AsarRec: Adaptive Sequential Augmentation for Robust Self-supervised Sequential Recommendation
Kaike Zhang, Qi Cao, Fei Sun, Xinran Liu
TL;DR
AsarRec addresses the fragility of self-supervised sequential recommendations under noisy user behavior by learning adaptive augmentation strategies. It unifies augmentation operations into a constrained matrix framework and uses a differentiable Semi-Sinkhorn process to produce per-user transformation matrices, optimized for diversity, semantic invariance, and informativeness. Empirical results across three datasets and multiple backbones show state-of-the-art robustness and consistent gains over static augmentation baselines, including under synthetic noise.

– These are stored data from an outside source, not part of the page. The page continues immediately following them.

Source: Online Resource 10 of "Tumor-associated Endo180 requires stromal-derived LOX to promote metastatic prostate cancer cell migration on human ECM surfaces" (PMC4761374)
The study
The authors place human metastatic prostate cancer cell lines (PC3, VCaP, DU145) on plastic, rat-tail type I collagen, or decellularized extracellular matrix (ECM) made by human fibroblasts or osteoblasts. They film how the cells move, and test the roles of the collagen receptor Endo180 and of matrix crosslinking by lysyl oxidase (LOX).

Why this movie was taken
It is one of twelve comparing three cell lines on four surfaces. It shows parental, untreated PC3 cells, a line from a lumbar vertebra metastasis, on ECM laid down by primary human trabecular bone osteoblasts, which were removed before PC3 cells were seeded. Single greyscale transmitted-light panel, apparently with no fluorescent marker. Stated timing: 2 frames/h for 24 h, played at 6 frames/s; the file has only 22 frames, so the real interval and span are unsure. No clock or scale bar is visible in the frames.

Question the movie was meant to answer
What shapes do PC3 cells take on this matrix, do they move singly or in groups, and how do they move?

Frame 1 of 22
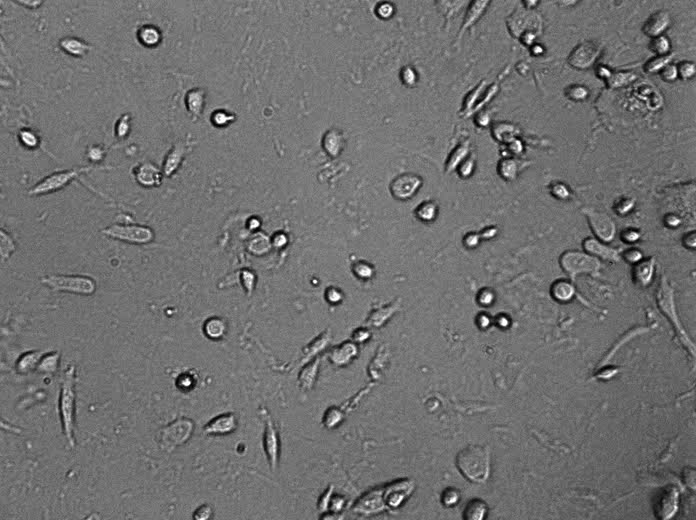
PC3 cells, which came from a prostate cancer metastasis in a lumbar vertebra, have been seeded onto matrix that bone osteoblasts secreted before being removed. Such matrix is typically rich in fibrillar collagen I and fibronectin. Tumour cells generally grip it through integrins, extend actin-driven protrusions, contract with myosin and release their rear. Endo180 binds and internalizes collagen, while LOX crosslinks the fibres and stiffens them. This untreated culture shows what PC3 cells do before either is manipulated.

The population is already mixed in its degree of adhesion. Many cells are compact and strongly refractile, so they are probably weakly spread, though some could be dying. At least one round cell, right of centre, has a bar across its middle that looks like a metaphase plate, so some are probably in mitosis. Others have flattened into spindles, broad-fronted cells with a narrow rear, or cells with long thin processes, so the matrix supports firm attachment. Most cells are single, with some pairs and loose clusters whose members keep separate outlines; the touching round pairs may be recent divisions or chance neighbours. Faint fibrils and textured patches between cells are probably matrix, though the large granular patch could be a very flat cell or osteoblast residue. Several neighbouring spindles share a diagonal axis, which hints at guidance by aligned fibres. Polarized shapes suggest migration, but a single frame cannot show it.

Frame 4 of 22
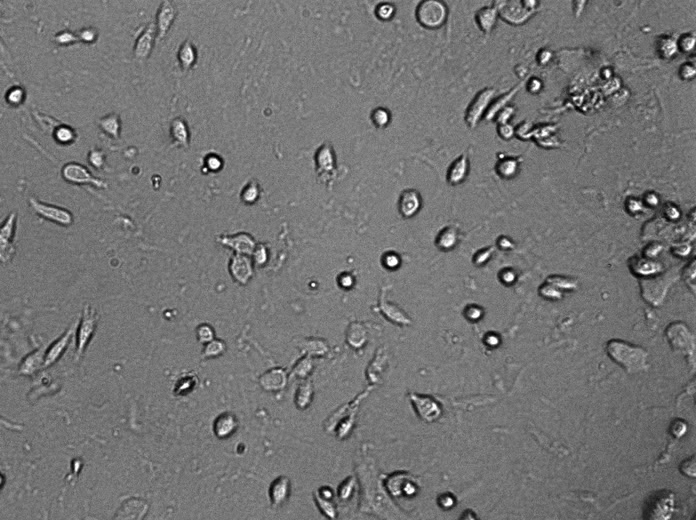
PC3 cells are now clearly motile, and they mostly move one at a time. Many shift by roughly a body length or more while the fibrils between them stay put, so this is crawling rather than drift. Neighbours meet and part repeatedly, which suggests weak, transient cell-cell adhesion.

Crawling involves large shape changes. Near the lower left edge, a spindle stretches a long thin tail behind a broader front, then shortens again, probably because myosin pulls in a rear that was slow to detach. Two compact neighbours become spindles almost parallel to it, which again hints at aligned fibres.

Some round cells were mitotic, not poorly attached. The round cell with the central bar, right of centre, splits into a touching pair by the next frame, on either side of the bar. A stationary round cell left of centre gives way to two smaller cells; near the upper left, a spindle rounds up and then splits into a pair, and a second round cell turns irregular before two elongated cells appear there.

The large granular patch pulls into a clumped mass more than a body length from where it lay, so it is probably a large granular cell contracting rather than fixed matrix, although a failing cell is possible.

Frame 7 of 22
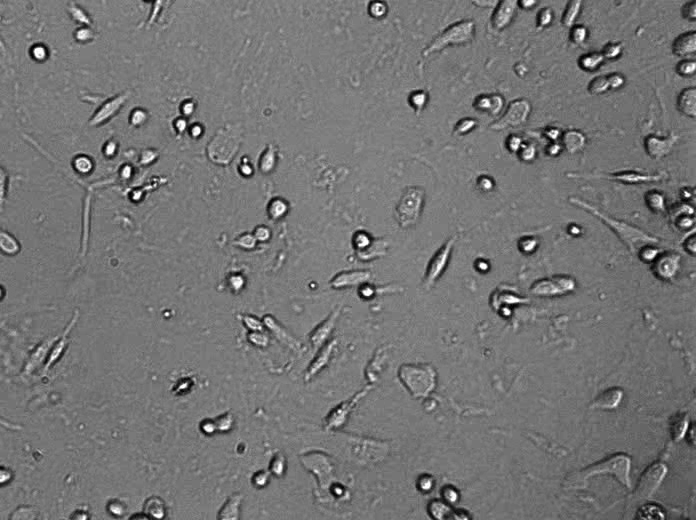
PC3 cells keep crawling mainly as individuals, switching quickly between compact and highly stretched forms. Near the right edge, compact and flat cells give way to one spindle drawn out at both ends and a broad-bodied cell with a very long tapering process. Such stretching probably reflects actin-driven extension at one end while the other stays anchored, and shortening follows when myosin pulls it free: at lower left, a cell several body lengths long appears and is gone by the next frame.

Matrix guidance gains some support, because a pair of spindles below centre stays parallel over several frames and, at upper left, a forked process meets a pre-existing fibril.

Contacts vary in duration. A cluster of compact cells at upper right reshuffles every frame, while the two cells right of centre that came from the barred round cell stay together, turning from side by side to end to end. Sister cells lingering after division are not collective migration.

The contracted granular mass is probably what respreads, next to its last position, into a flat granular cell with pulled-out corners at the upper edge; it is gone from view a frame later and leaves no scar. It was thus probably a live, large cell that crawled out of the field, not debris.

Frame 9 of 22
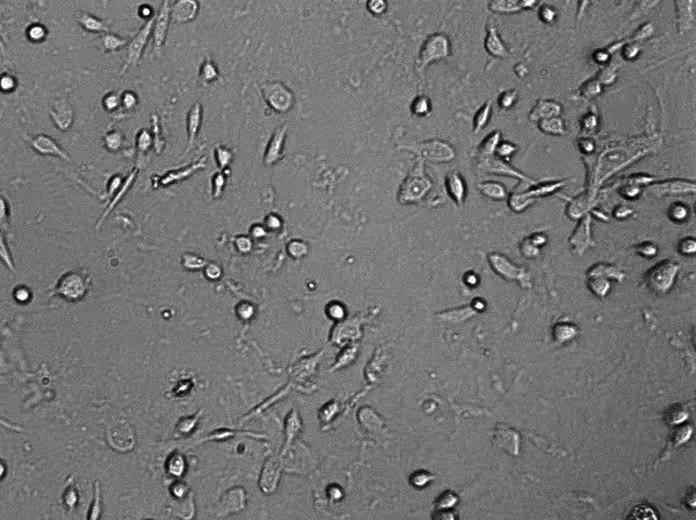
PC3 cells still migrate as individuals, but toward the right several very elongated cells now converge. A cell with a broad fan at one end and a thin process at the other crosses this area first. By the current frame, several flat arms radiate from one meeting point, with compact cells alongside. The sheet-like arm contains a nucleus-like oval, so at least part of this is a cell. It may be one giant flat cell or several overlapping cells, and a residual osteoblast cannot be excluded. Crossing paths could explain the gathering; nothing shows the cells advancing together.

Spread state appears to affect speed: a flat cell with a visible nucleus, above centre, barely moves, while most spindles relocate.

Guidance gains modest support. At upper left, the forked process is gone but the diagonal strand it met remains, as it has since the first frame, so the strand is probably a matrix fibre; a cell now lies along it, its short tail merging into the strand. Below centre, a cell keeps a long tail on the axis of the earlier spindles.

Nearby at upper left, an enlarged round cell is replaced by a side-by-side pair, probably a division.

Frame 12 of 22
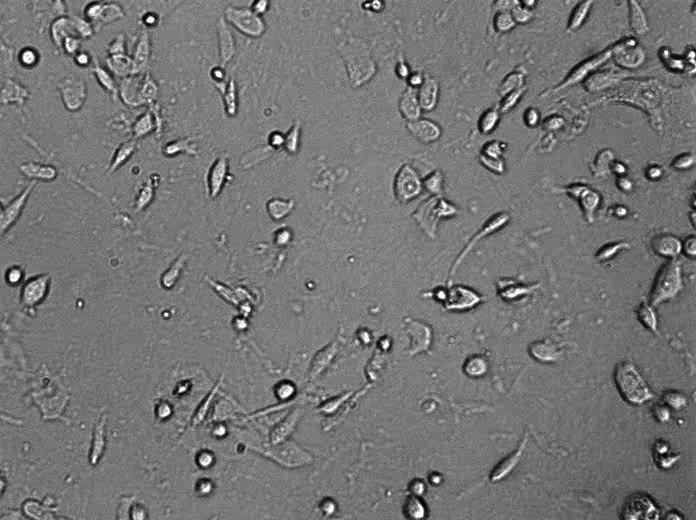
PC3 cells keep migrating as individuals, and the crowded meeting point toward the right breaks up almost at once. The compact cells and spindles scatter within one frame, so it was mostly crossing paths with weak adhesion. What remains is a large, granular, very flat cell with its own nucleus, so the sheet-like arm belonged to a cell. Its nucleus travels about two ordinary cell lengths away, and the cell by now bends into an arc with a concave edge, probably tensioned by actomyosin between anchored ends. It is probably a giant PC3 cell: giant cells are known in this line (PMC1828067), and similar ones appear in the companion films of PC3 on plastic and on collagen, where no osteoblasts had been. A residual osteoblast remains possible.

Right of centre, a cell now trails a thin curved tail about two body lengths long, suggesting slow rear release. Left of centre, a long spindle halves in length within one frame without leaving its place. The flat nucleated cell above centre still stays put, but so does a spindle lying along a fixed strand below centre, so elongation does not guarantee travel.

At upper left, the diagonal strand persists on both sides of a cell lying across it, so cells that touch this probable fibre do not always follow it.

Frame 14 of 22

The approach demonstrates strong generalization and provides insight into how augmentations should adapt to data characteristics and noise levels in real-world applications.
Abstract
Sequential recommender systems have demonstrated strong capabilities in modeling users' dynamic preferences and capturing item transition patterns. However, real-world user behaviors are often noisy due to factors such as human errors, uncertainty, and behavioral ambiguity, which can lead to degraded recommendation performance. To address this issue, recent approaches widely adopt self-supervised learning (SSL), particularly contrastive learning, by generating perturbed views of user interaction sequences and maximizing their mutual information to improve model robustness. However, these methods heavily rely on their pre-defined static augmentation strategies~(where the augmentation type remains fixed once chosen) to construct augmented views, leading to two critical challenges: (1) the optimal augmentation type can vary significantly across different scenarios; (2) inappropriate augmentations may even degrade recommendation performance, limiting the effectiveness of SSL. To overcome these limitations, we propose an adaptive augmentation framework. We first unify existing basic augmentation operations into a unified formulation via structured transformation matrices. Building on this, we introduce AsarRec (Adaptive Sequential Augmentation for Robust Sequential Recommendation), which learns to generate transformation matrices by encoding user sequences into probabilistic transition matrices and projecting them into hard semi-doubly stochastic matrices via a differentiable Semi-Sinkhorn algorithm. To ensure that the learned augmentations benefit downstream performance, we jointly optimize three objectives: diversity, semantic invariance, and informativeness. Extensive experiments on three benchmark datasets under varying noise levels validate the effectiveness of AsarRec, demonstrating its superior robustness and consistent improvements.